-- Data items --
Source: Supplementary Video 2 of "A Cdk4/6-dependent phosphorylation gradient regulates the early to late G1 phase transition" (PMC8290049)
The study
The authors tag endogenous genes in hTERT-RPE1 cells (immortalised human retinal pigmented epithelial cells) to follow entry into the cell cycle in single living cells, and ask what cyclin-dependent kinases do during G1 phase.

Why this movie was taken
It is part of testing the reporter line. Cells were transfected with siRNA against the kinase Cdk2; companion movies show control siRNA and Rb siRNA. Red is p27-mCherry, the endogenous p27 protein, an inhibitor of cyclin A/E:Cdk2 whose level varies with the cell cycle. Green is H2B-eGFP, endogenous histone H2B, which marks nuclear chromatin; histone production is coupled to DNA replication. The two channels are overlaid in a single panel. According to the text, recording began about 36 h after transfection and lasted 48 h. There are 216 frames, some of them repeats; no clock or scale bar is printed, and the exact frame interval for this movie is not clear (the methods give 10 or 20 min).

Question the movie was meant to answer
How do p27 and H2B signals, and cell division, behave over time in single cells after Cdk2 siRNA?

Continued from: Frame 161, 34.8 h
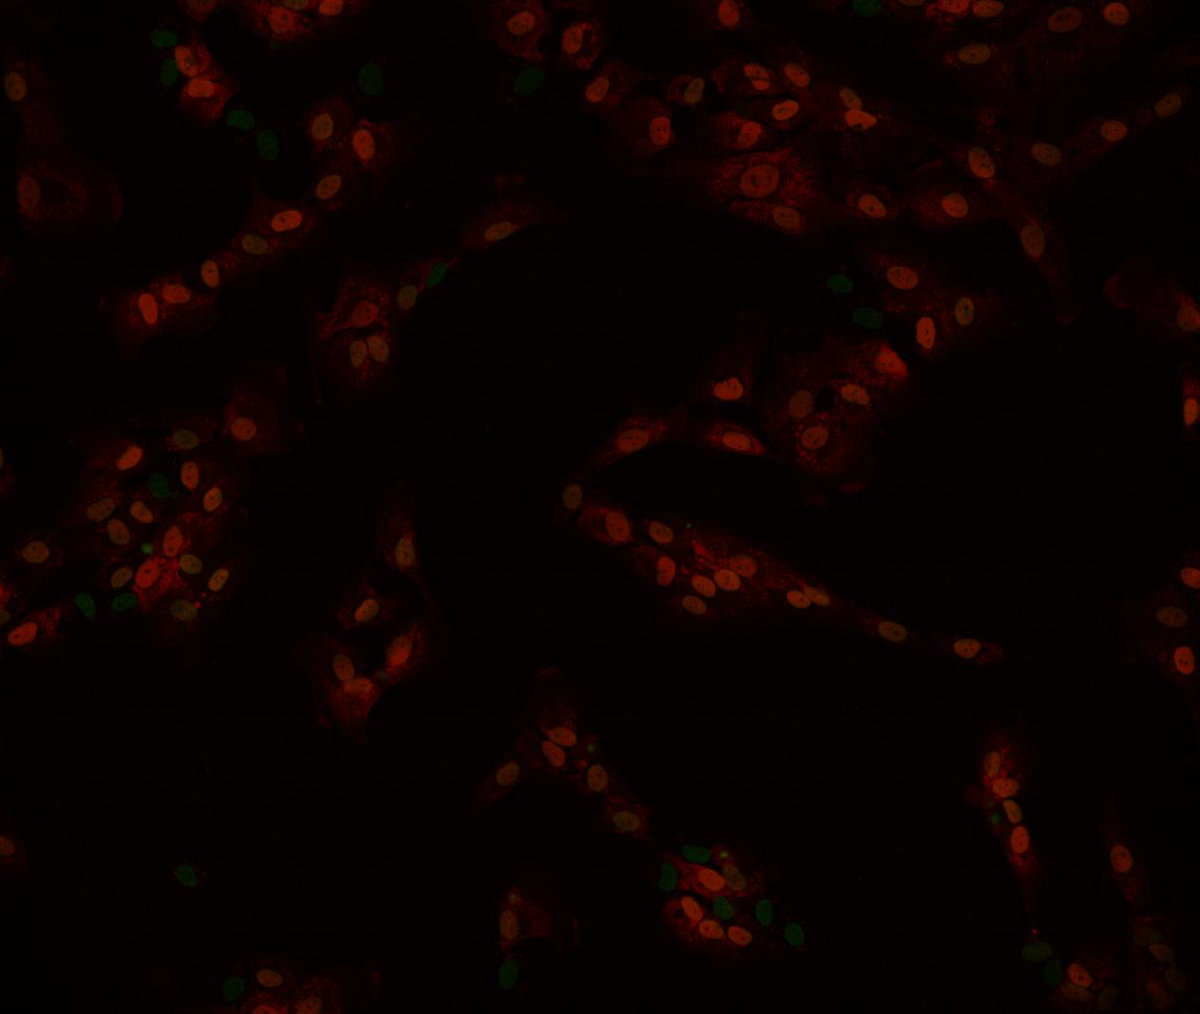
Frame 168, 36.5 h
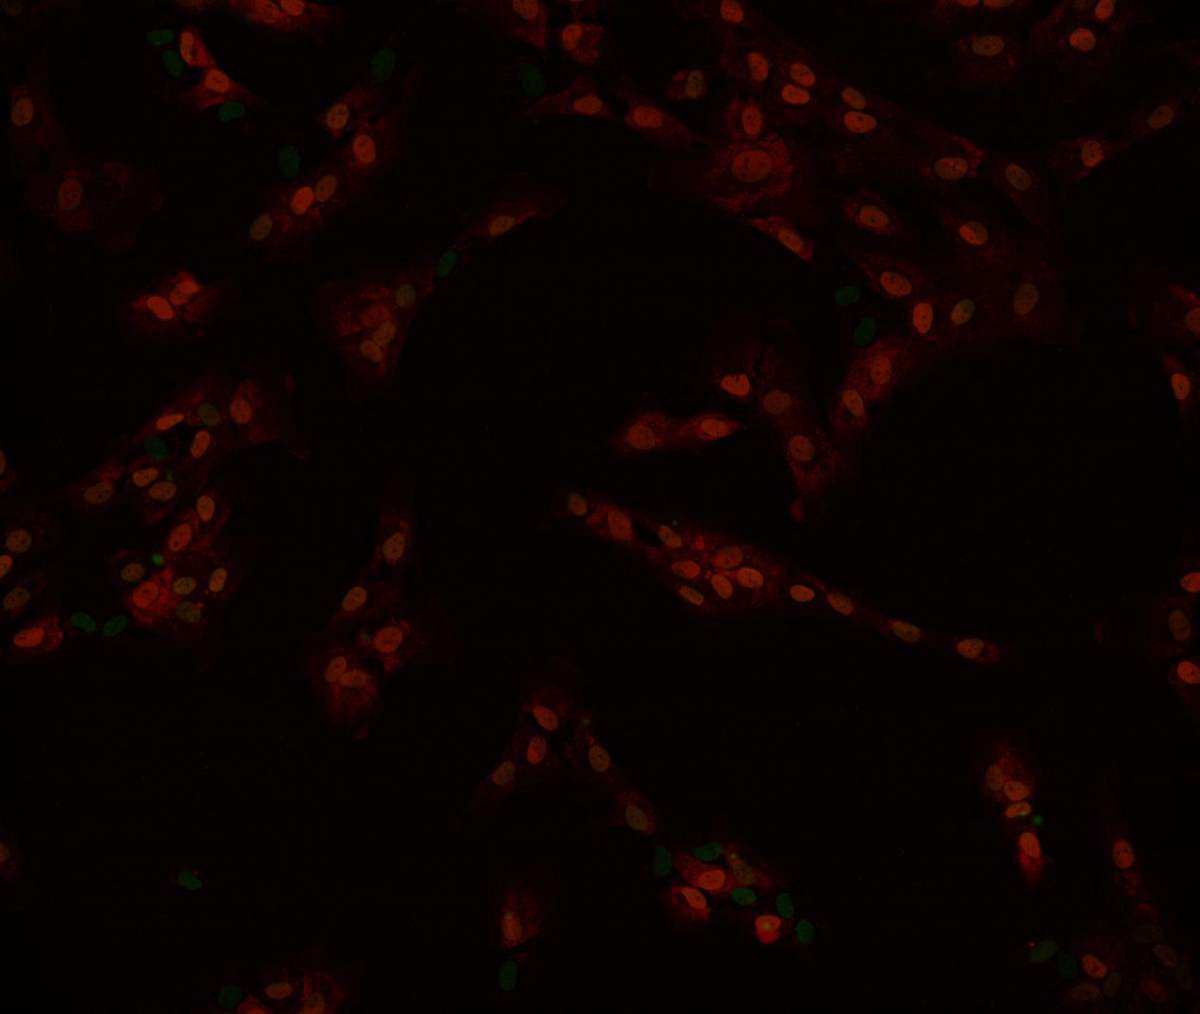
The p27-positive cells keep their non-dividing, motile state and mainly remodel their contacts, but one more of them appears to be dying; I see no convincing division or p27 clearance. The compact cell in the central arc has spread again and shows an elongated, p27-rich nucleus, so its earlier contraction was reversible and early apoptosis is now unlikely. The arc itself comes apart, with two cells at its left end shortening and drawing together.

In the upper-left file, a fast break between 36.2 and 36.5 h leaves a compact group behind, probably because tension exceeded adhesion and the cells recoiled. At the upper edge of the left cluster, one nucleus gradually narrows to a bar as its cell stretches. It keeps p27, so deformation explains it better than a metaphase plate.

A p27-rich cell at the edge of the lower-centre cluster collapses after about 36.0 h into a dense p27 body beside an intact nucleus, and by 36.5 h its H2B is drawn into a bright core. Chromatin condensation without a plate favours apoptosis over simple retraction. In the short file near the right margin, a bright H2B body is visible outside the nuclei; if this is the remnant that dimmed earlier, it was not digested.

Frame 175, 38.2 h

-- WHAT THE TASK REQUIRES --
Give back the records exactly, minus any pictures.

-- SOLVED PROBLEM --
Source: Supplementary Video 2 of "A Cdk4/6-dependent phosphorylation gradient regulates the early to late G1 phase transition" (PMC8290049)
The study
The authors tag endogenous genes in hTERT-RPE1 cells (immortalised human retinal pigmented epithelial cells) to follow entry into the cell cycle in single living cells, and ask what cyclin-dependent kinases do during G1 phase.

Why this movie was taken
It is part of testing the reporter line. Cells were transfected with siRNA against the kinase Cdk2; companion movies show control siRNA and Rb siRNA. Red is p27-mCherry, the endogenous p27 protein, an inhibitor of cyclin A/E:Cdk2 whose level varies with the cell cycle. Green is H2B-eGFP, endogenous histone H2B, which marks nuclear chromatin; histone production is coupled to DNA replication. The two channels are overlaid in a single panel. According to the text, recording began about 36 h after transfection and lasted 48 h. There are 216 frames, some of them repeats; no clock or scale bar is printed, and the exact frame interval for this movie is not clear (the methods give 10 or 20 min).

Question the movie was meant to answer
How do p27 and H2B signals, and cell division, behave over time in single cells after Cdk2 siRNA?

Continued from: Frame 161, 34.8 h
Frame 168, 36.5 h
The p27-positive cells keep their non-dividing, motile state and mainly remodel their contacts, but one more of them appears to be dying; I see no convincing division or p27 clearance. The compact cell in the central arc has spread again and shows an elongated, p27-rich nucleus, so its earlier contraction was reversible and early apoptosis is now unlikely. The arc itself comes apart, with two cells at its left end shortening and drawing together.

In the upper-left file, a fast break between 36.2 and 36.5 h leaves a compact group behind, probably because tension exceeded adhesion and the cells recoiled. At the upper edge of the left cluster, one nucleus gradually narrows to a bar as its cell stretches. It keeps p27, so deformation explains it better than a metaphase plate.

A p27-rich cell at the edge of the lower-centre cluster collapses after about 36.0 h into a dense p27 body beside an intact nucleus, and by 36.5 h its H2B is drawn into a bright core. Chromatin condensation without a plate favours apoptosis over simple retraction. In the short file near the right margin, a bright H2B body is visible outside the nuclei; if this is the remnant that dimmed earlier, it was not digested.

Frame 175, 38.2 h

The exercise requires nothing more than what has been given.